標高400メートルの山の尾根は、やたらと強い風が吹く。恐ろしくて近くのホテルへ逃げ込んだことがあるくらいだ。
数年前の11月、台風は上陸しないで沖を通過したのだが、山の木が相当倒れた。特に山桜が多かった。伊東、網代あたりでは、屋根が飛んでしまう被害が出たくらいだ。瞬間風速4,50メートルはあったのではないか。
台風と言えば、昭和33年の狩野川台風を思い出す。私の家は山の手だったので被害はなかったが、台風のあと学校に行ってみると、教室の机に花が活けられていた。確か、2つか3つだったと思う。小学2年生だったから、大して気にも留めなかったが、今そのことを記憶しているということは、意外とショックだったのかもしれない。なんと1269名が亡くなったのだ。
最近、奄美大島で大雨の被害が報じられているが、私はテトラポットを作るアルバイトで1,2か月住んだことがある。その時に聞いた話だが、
台風の通過中、余りに風が強くて危険なので、工事現場の飯場から町へ非難することにしたそうだ。その時、止めてあった車が宙に舞ってひっくり返ったそうだ。その人たちの車は、人が乗っていた重みで助かったのだが、瞬間風速70メートルあったそうだ。
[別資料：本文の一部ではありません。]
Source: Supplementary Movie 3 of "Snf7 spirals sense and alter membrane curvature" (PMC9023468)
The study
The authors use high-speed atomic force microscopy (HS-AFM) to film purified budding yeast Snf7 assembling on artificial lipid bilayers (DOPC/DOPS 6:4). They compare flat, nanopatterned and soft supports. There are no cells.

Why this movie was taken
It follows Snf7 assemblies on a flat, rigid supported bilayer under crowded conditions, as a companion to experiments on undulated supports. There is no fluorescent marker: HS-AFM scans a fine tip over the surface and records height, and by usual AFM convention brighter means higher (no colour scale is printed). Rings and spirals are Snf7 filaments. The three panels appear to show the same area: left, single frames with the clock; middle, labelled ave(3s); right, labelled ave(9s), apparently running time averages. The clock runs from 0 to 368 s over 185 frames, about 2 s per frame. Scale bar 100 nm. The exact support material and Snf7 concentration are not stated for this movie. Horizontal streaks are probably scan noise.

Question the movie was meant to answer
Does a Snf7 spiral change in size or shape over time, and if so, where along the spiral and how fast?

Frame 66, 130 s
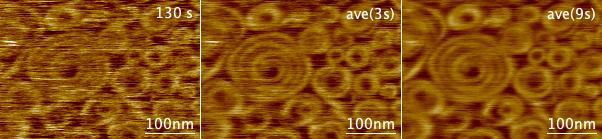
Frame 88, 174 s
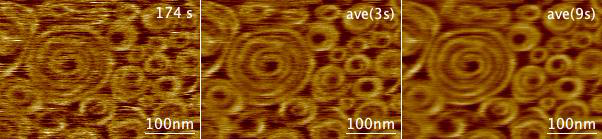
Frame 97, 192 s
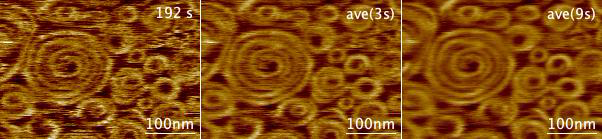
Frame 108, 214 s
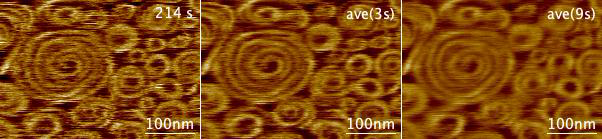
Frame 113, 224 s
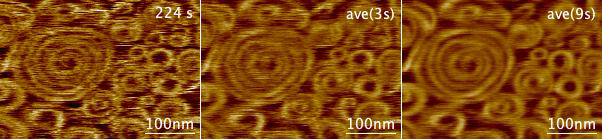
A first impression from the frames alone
A tiny ring lasts about two minutes, disappears, and the adjacent bright ring becomes wider. Seen: a ring about 20-25 nm across sits against the bright ring in most close-ups from 126 s to 252 s and is faint by 262 s. At 272-284 s the bright ring has strand-like extensions toward the large spiral side, including a thin tail at 282 s. By 304-338 s the tiny ring is gone and the bright ring is larger, roughly 60 nm against roughly 50 nm at 248 s. A second tiny ring above it is also lost by about 298 s. Inference: the tiny ring may have opened and joined the bright ring. Its contour (about 70 nm for a 22 nm ring) is more than enough to account for a 10 nm gain in diameter. Its long survival is also notable, because it is bent more tightly than the other assemblies. If confirmed, this is coalescence rather than growth from solution.

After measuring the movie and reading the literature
A bridged small protein ring vanishes, neighbour widens
In one event in one movie, a tiny Snf7 ring bridged to a larger ring for about 20 seconds vanished between two scans, and the larger ring opened into a wider hook over the next seconds; one filament may have been taken up by the other, but that was not seen directly.

Of four small Snf7 rings lost in this part of the movie, one was followed at once by a wider neighbour. The tests that would prove a merger are missing or went against it: contour length was not conserved in a noisy skeleton measure, no scan shows the ring opening, and washout was not done.

The tiny ring the reader saw is real. At a fixed site it beats nearly all random sites in most samples from 116 to 248 s and is gone by 260 s. Its 10-12 nm radius is like the inner turns of ordinary spirals on mica, and long-lived stunted rings are in the paper, so its survival is not remarkable.

The link to the wider ring was mistimed. When the tiny ring faded, the bright ring stayed near 20 nm radius. The small ring above went at about 264 s, again with no widening. The bright ring then jumped some 17 nm, and by 272 s a small ring stood about 24 nm left of the old site. Whether it is the old ring pushed aside, the upper ring or a new one cannot be told.

This second ring is the case worth keeping. A ridge joined it to the bright ring in eleven raw scans, while the gap on the same rows beyond was dark, so streaks do not explain it. It vanished between the scans at 294 and 296 s. The bright ring gained signal gradually to 304 s and its radius rose from 18-19 to 25 nm. None of 3,696 random mask pairs showed both changes; the radius step was the largest of four rings. The result is a hook, brightest toward the lost ring.

Uptake is the leading reading, at about 45%, and fits the preferred radius near 27-30 nm. Close behind, at 35%, the small ring came apart and the bright ring uncoiled into the space. Three facts favour that: the loss was abrupt but the gain gradual, the summed signal dipped between, and a lower tiny ring vanished without its fitted neighbour widening. I had leaned on a constant summed signal; the null shows that 71% of random pairs pass it, so it proves little. A doublet reeling in its small lobe would look the same as uptake.

What is seen is a bridge, a sudden loss and a widening. Filament continuity and cause are inferred. The paper shows a spiral feeding a new sister, not this reverse, and its figure from this movie ends at 244 s. Five other movies, sampled by eye, gave no second case.

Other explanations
(1) The small ring came apart or left, and the bright ring uncoiled into the vacated space using its own overlapping turns: about 35%. For: abrupt loss, gradual gain and dip in the sum; the ring at (147,102) went with no widening of the ring at (167,87) (18.8 to 18.4 nm); the bright ring's right side was broad beforehand. Against: bridge, and brightness gained on the side of the lost ring. 
(2) A lopsided doublet, one double-ended filament all along, reeled in its small lobe: about 15%. For: doublets are the rule in the paper's uncrowded samples and their links are said to be lost from view when crowded. Against: no link resolved before 268 s. 
(3) Dissolution plus growth from solution: about 4%. Radius was flat for a minute before and rose within seconds. 
(4) Scan or flattening artefact for the whole change: about 1%, since it lasts 40 s or more. Tip-assisted pushing or breakage as a trigger, mainly at 264-270 s, is not excluded.

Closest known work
PMC9023468 (source, opened) is nearest: filament passes between linked sub-spirals in doublets, relieving bending stress. Same: linked pair and redistribution. Differs: uncrowded, far larger spirals, new spirals born rather than a small one lost. Left as new: one possible case of the reverse, in a crowded field. 
PMC11919738 (Vipp1, ESCRT-III relative; passages opened): dynamic spirals and rings; filaments merge laterally into sheets; no ring-into-ring uptake in the passages read. 
PMC7914567 (FtsZ HS-AFM): seen only in search, not opened. 
Two Snf7 papers I recall (2015 loaded spring; 2017 Vps4 turnover) could not be read: the id tried for the first was not in the open collection, and the search did not return the second. An earlier sighting is therefore not ruled out.

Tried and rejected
Best-in-window ring search scored 2.3-4.2 s.d. even with no ring visible; replaced by fixed sites with a random-site null. Skeleton length as contour test: not conserved, and noisy (unchanged control ring 137-172 nm). Near-constant summed signal as proof of transfer: dropped after the null (71% of random pairs pass) and the lower-ring control. Widening tied to the first tiny-ring or upper-ring loss: rejected on timing. Streaks as source of the bridge: rejected by the dark same-row gap. 'Unusually tight curvature': rejected by the inner radii in Fig. 7b.

子供のころは、台風が接近すると、内心喜んだものだ。学校が休みになるし、川の水かさが増えて行くのを見に行ったり、停電のためロウソクの明かりで食事をするのが楽しかった。親の庇護下にいるということは、実に有難い。
この句、私の師匠・多留男先生の句だが、「日本固有の台風と茶漬けが合っていて、戸主の緊迫感がよく表れている」と、句会で西東三鬼に誉められたそうである。